Promoted to assistant director of Langley in 1952, he became troubled by the advent of the Atomic Age of warfare and turned his focus in a new direction. "When you think about putting a man up there, that’s a different thing. That’s a lot more exciting. There are a lot of things you can do with men up in orbit." Gilruth, NASA Interview 1986
On August 1, 1958, Gilruth went before Congress and presented a manned space program and he became the leader of the Space Task Group. NASA was formed and absorbed the 8,000 employees of NACA. Project Mercury commenced and Gilruth set about selecting the first astronauts and the best engineers. Capsules were designed and rockets tested. On April 12, 1961, Soviet Yuri Gagarin beat the United States into space. This event stirred the world and frightened the United States.

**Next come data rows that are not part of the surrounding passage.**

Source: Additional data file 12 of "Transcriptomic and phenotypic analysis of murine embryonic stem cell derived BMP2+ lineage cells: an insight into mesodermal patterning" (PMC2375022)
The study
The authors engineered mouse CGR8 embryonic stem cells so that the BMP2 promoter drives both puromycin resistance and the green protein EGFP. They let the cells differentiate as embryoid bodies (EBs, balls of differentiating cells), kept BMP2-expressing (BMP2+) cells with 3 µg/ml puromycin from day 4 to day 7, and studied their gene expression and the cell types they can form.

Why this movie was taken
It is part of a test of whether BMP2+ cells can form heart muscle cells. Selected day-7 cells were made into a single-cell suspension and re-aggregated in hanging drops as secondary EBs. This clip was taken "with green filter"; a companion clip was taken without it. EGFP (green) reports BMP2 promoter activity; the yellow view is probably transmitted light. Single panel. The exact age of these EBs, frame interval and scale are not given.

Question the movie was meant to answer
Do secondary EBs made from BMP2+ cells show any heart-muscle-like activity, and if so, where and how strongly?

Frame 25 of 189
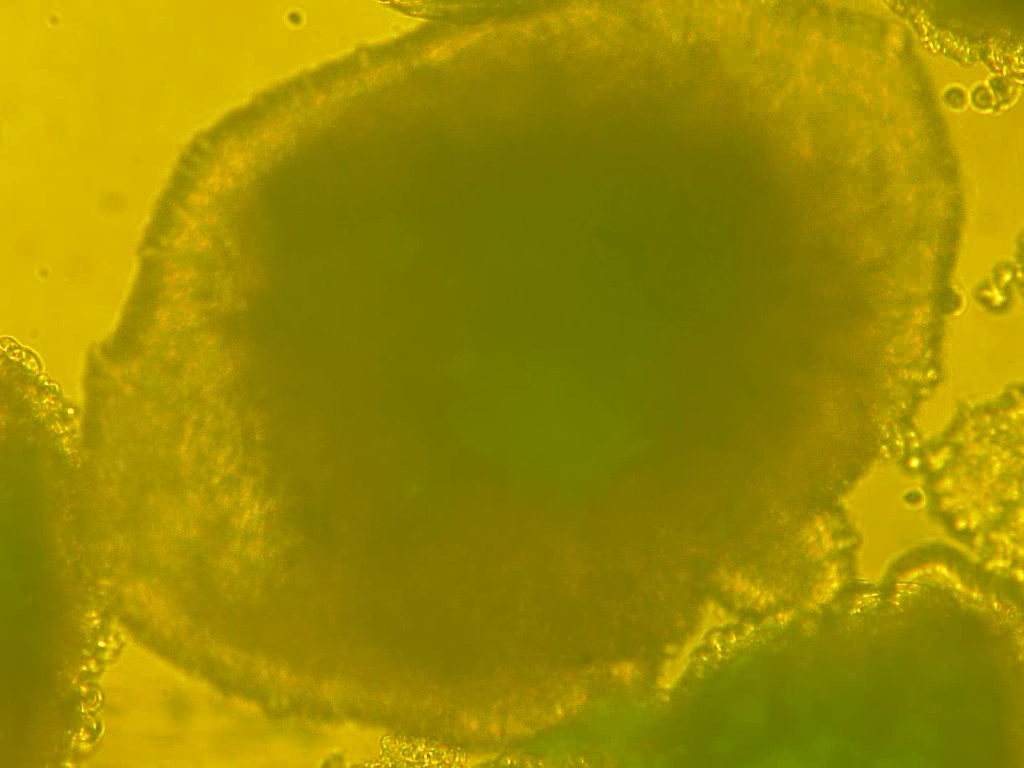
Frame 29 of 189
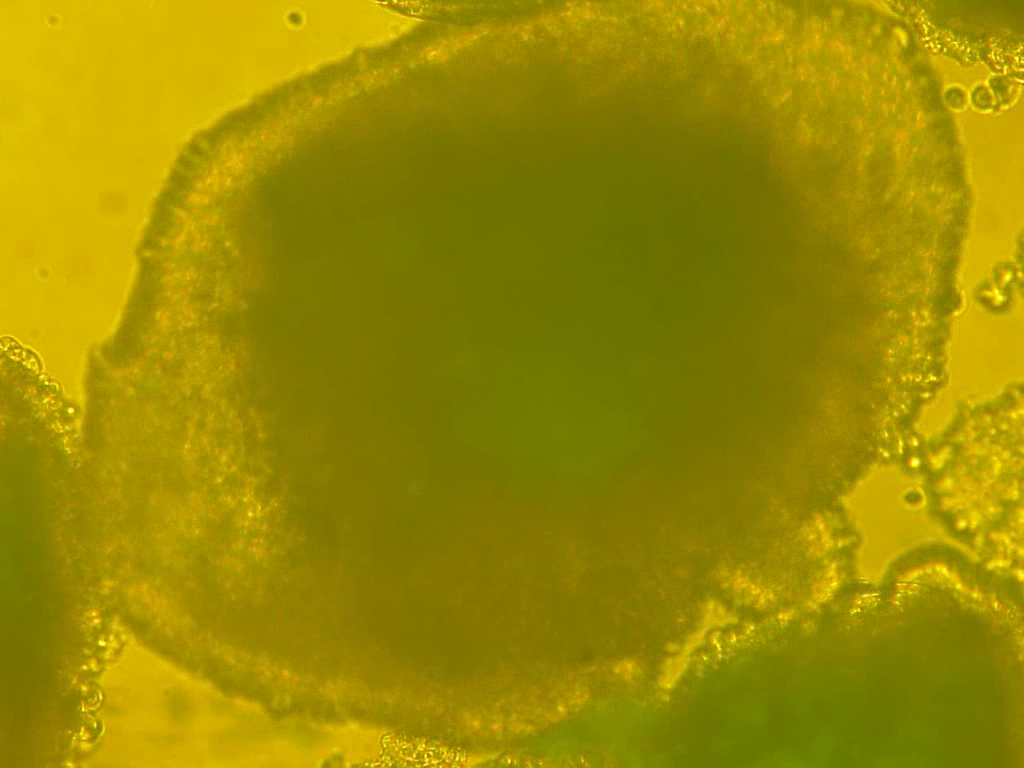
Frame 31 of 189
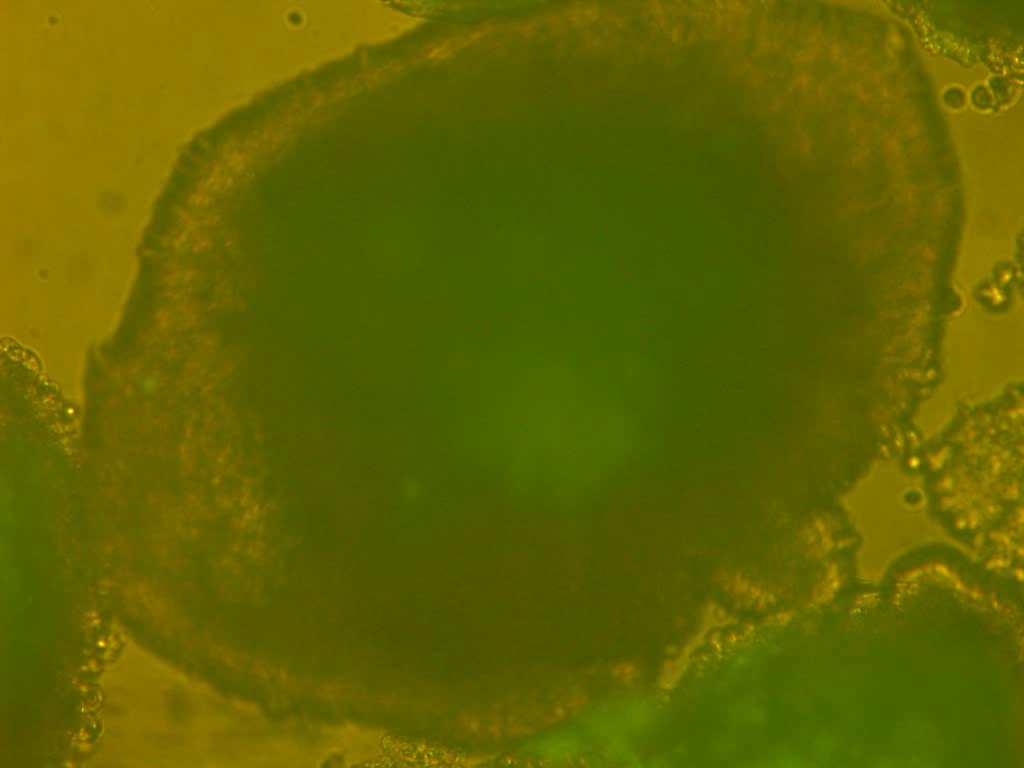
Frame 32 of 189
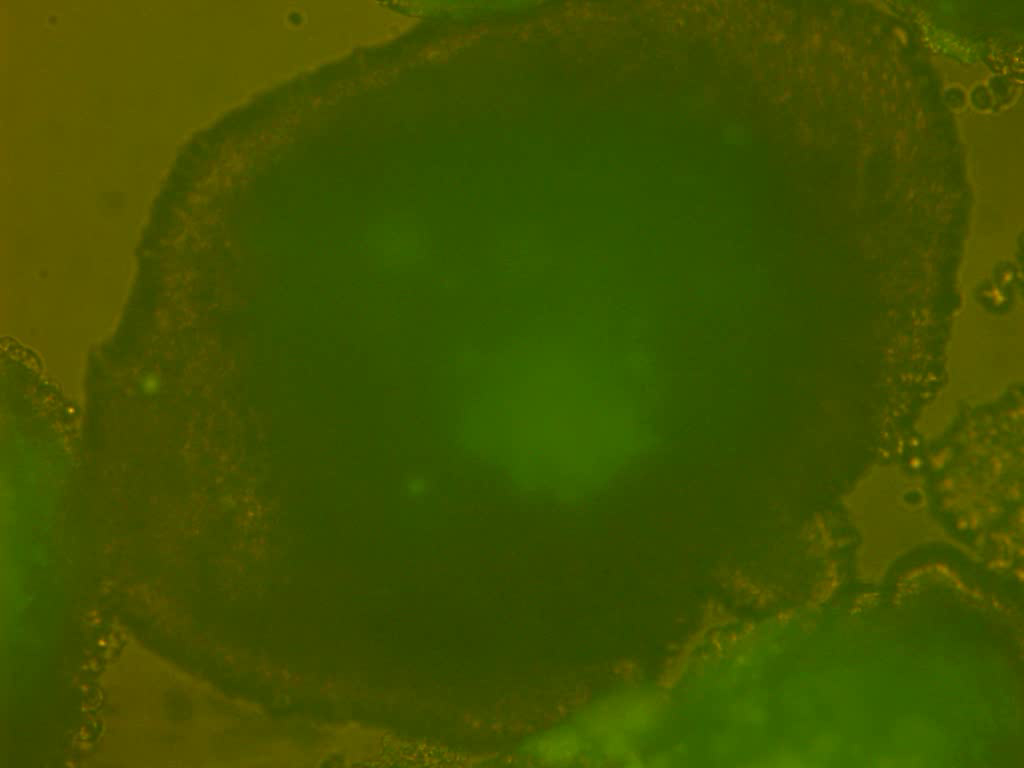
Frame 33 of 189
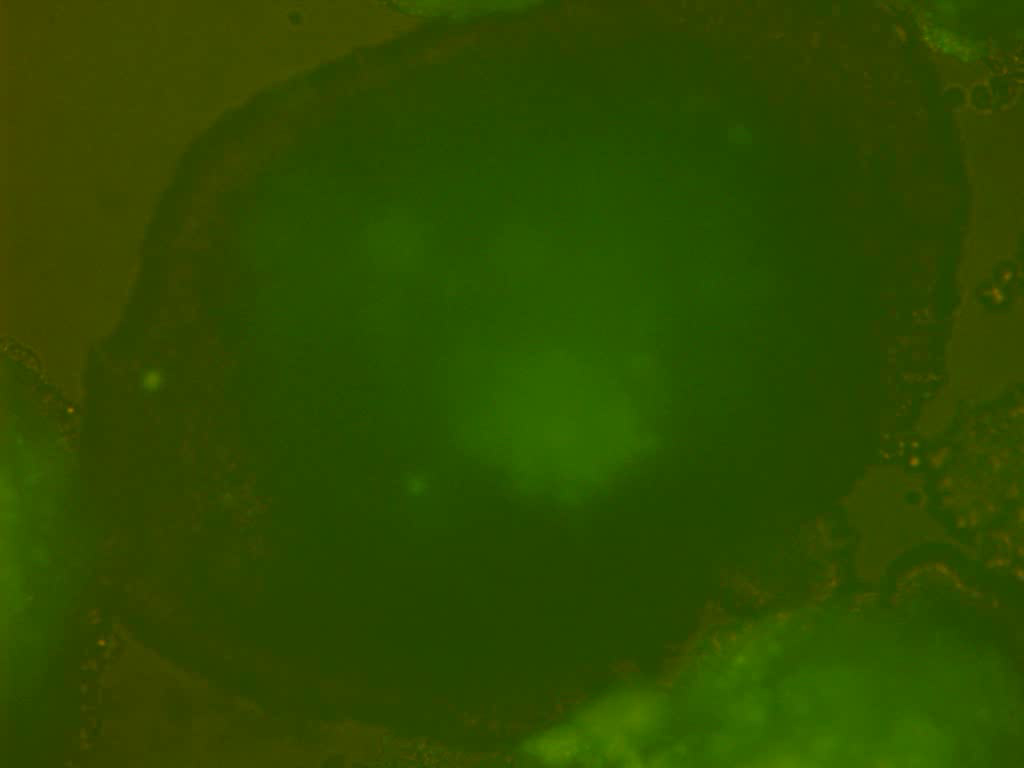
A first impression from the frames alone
Two contracting regions keep a fixed order and lag, opposite flank first. Seen: the opposite flank is drawn in about one frame before each active-flank pull (27/28, 30/31, 33/34, 103/104, 124/125, 127/128, 178/179), at one shared rate, with no observed reversal or dropped response. The active flank and deep EGFP domain are nearly still during the early movement, so simple dragging by the active flank is unlikely. Established: cardiomyocytes coupled by gap junctions can share a pacemaker, and conduction takes time. Inference: two cardiomyocyte patches may be joined by a slow or winding path with stable one-to-one coupling. A single deep muscle that shifts tissue from side to side could also explain it. The background asks only whether and where activity occurs, so this coordination goes beyond it.

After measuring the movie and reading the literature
Two beating patches fire in fixed order
In the one ball of mouse stem-cell-derived tissue that could be timed, a patch on one edge contracted first and a stronger patch about 0.45 mm away followed roughly a quarter of a beat later, in all 26 beats paired in this movie and consistently in a second clip of the same ball.

Two limits come first. Only one body could be timed: other bodies in the clips drifted too much. And no file here records voltage, calcium or coupling, so the mechanism is untested.

Within that body the observation holds. In this movie a beat lasts about three frames. The left flank moved before the right pull in 26 of 26 paired beats, and exactly one frame before in 25. A focus at the upper-left rim converged in the early frame only (-0.044 +/- 0.003, against zero the frame before). Five of the reader's seven quoted pairs fall where the lamp was changing and were not measured.

Three frames per beat could mislead, so the companion clip matters. Its first scene shows the same body for about 41 beats, with a period of 19.5 raw frames. Folded on beat phase, it shows rest, shortening at the upper left, relaxation, then stronger shortening at the upper right. In all 22 early samples the left focus shortened while the right arc did not (-0.0015 +/- 0.0021). The lag is 5.4 raw frames (95% 4.7-5.95), about 28% of a cycle.

Some measurements pull the other way. The lag fell from 5.85 to 4.75 frames over the scene. Relative timing was tight against the upper-right region (SD 0.11) but looser against the mid-right (SD 0.34), and phase alignment used both flanks. Other sites converge too, so 'exactly two patches' is not shown. The right flank is pushed outward early, not still.

One muscle shifting tissue sideways, or passive drag, fits poorly with separate foci shortening at separate times. The best reading is at least two contractile areas coupled one-to-one. A top site was stretched in the left event and shortened with the right, suggesting a step delay; that is one location. Which patch drives, and whether the link is electrical or stretch-triggered, remains open. The foci lie about 450 um apart by Figure 5c's scale bar.

The paper calls the motion jellyfish-like, and Figure 5c already marks three contractile areas at these places, without timing. The nearest paper opened, PMC7471119, reports a first and a delayed second region in 13 of 22 mouse ES-derived heart organoids. PMC3123623 shows that fibroblast bridges slow coupling. What remains new is the measured order and lag in one BMP2-derived body: a new case of a known kind.

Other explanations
Rivals to two coupled contractile areas:
1. One deep muscle shifts tissue from side to side (about 7%). For: dense core not trackable. Against: separate foci at opposite rims converge at different phases, left back near zero while right shortens.
2. Left movement is drag or recoil (about 2%). Against: starts about 5 raw frames before the right pull, after flat rest, with no right shortening.
3. Two unrelated patches with equal rate by chance (about 4%). For: lag drift across thirds. Against: 26 of 26 order in the main movie, small relative shift versus +/-1 frame common wander, with the circularity noted.
4. Out-of-plane tilt mimics left shortening (about 5%). Against: arrows converge from several directions in two clips.
5. One continuous wave around the rim (about 10%). For: several sites converge early, the inner site slightly later. Against: the top site contracts with the right arc; one site only.
6. Sampling alias (under 2%). For: 3 frames per beat in the main movie. Against: same order in S11 folded from about 41 beats.

Within the best explanation, the link may be electrical or mechanical. Stretch triggering (perhaps one chance in five) fits the stretched top site and the 0.8 px outward push; nothing here excludes it.

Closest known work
NEAREST, opened: PMC7471119, mouse ES-derived heart organoids. Voltage mapping found an atrium-like region activating before a ventricle-like one with 'substantial conduction delay' in 13 of 22. Same: mouse ES aggregate, two regions, fixed order and delay. Differs: FGF4/laminin-entactin organoids and electrical recording. What is left as new here is small: a measured two-step contraction, about 28% of a cycle, in ONE BMP2-selected secondary body, by motion only, without cell identity.

PMC3123623 (opened): cardiomyocytes bridged by fibroblasts synchronise with longer delay (two fibroblasts, 180 um: 11 ms) and sometimes lose synchrony. Same: slow 1:1 coupling across non-muscle cells. Differs: 2D chip, much shorter delay.

PMC4710702 (opened at keyword passages): regional calcium synchronisation in human iPS cardiomyocyte clusters; no fixed two-site lag in what was read.

PMC4585316 (not opened): slow conduction in strands with murine ES-derived cardiomyocytes.
PMC8313529 (not opened): mechanical communication between cardiac spheroids, relevant to stretch triggering.

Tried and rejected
Period finding on S11 scenes 2-3 and S10 failed: drift and codec jumps dominated; frame-difference traces show bursts but no two-site timing. These are failures of the test, not evidence of absence. An automatic early site at (608,248) in the dense core was a tracking failure (rest SD 2.0, only 59% of early samples negative) and was replaced by the upper-left focus, chosen from the early-phase map. Stillness of the dense core and EGFP domain was rejected as unmeasurable. Which patch drives could not be tested: rate barely changed, no dropped beat seen. A lag trend across thirds (5.85, 5.25, 4.75) is neither claimed nor excluded. A check errored and a check returned nothing; both redone. Absolute time was not available.

May 25, 1961, just 43 days after the Soviet flight, President Kennedy stood before the nation and set forth a challenge. "This nation should commit itself to achieving the goal, before this decade is out, of landing a man on the moon and returning him safely to the earth... But in a very real sense, it will not be one man going to the moon - it will be an entire nation. For all of us must work to put him there."
The Apollo program was born, the most audacious engineering challenge in history. Robert Gilruth was to lead it from the new Manned Spacecraft Center to be located south of Houston, Texas. In an amazingly brief time, the Manned Spacecraft Center was built, the Gemini flights were flown, and the Apollo spacecraft was built, all as Gilruth coordinated.
The Apollo program was born, the most audacious engineering challenge in history.
Robert Gilruth was to lead it.
On July 20, 1969, Neil Armstrong set foot on the moon, placing the American flag and telling millions around the world, "one small step for man - one giant leap for mankind."
The steps from childhood to the leader of a nation’s effort, from the hillside of Duluth to one small step for man on the moon, Robert Gilruth achieved his youthful dreams of building an airplane. With this airplane, he changed the world’s vision of the earth and the possibilities of mankind.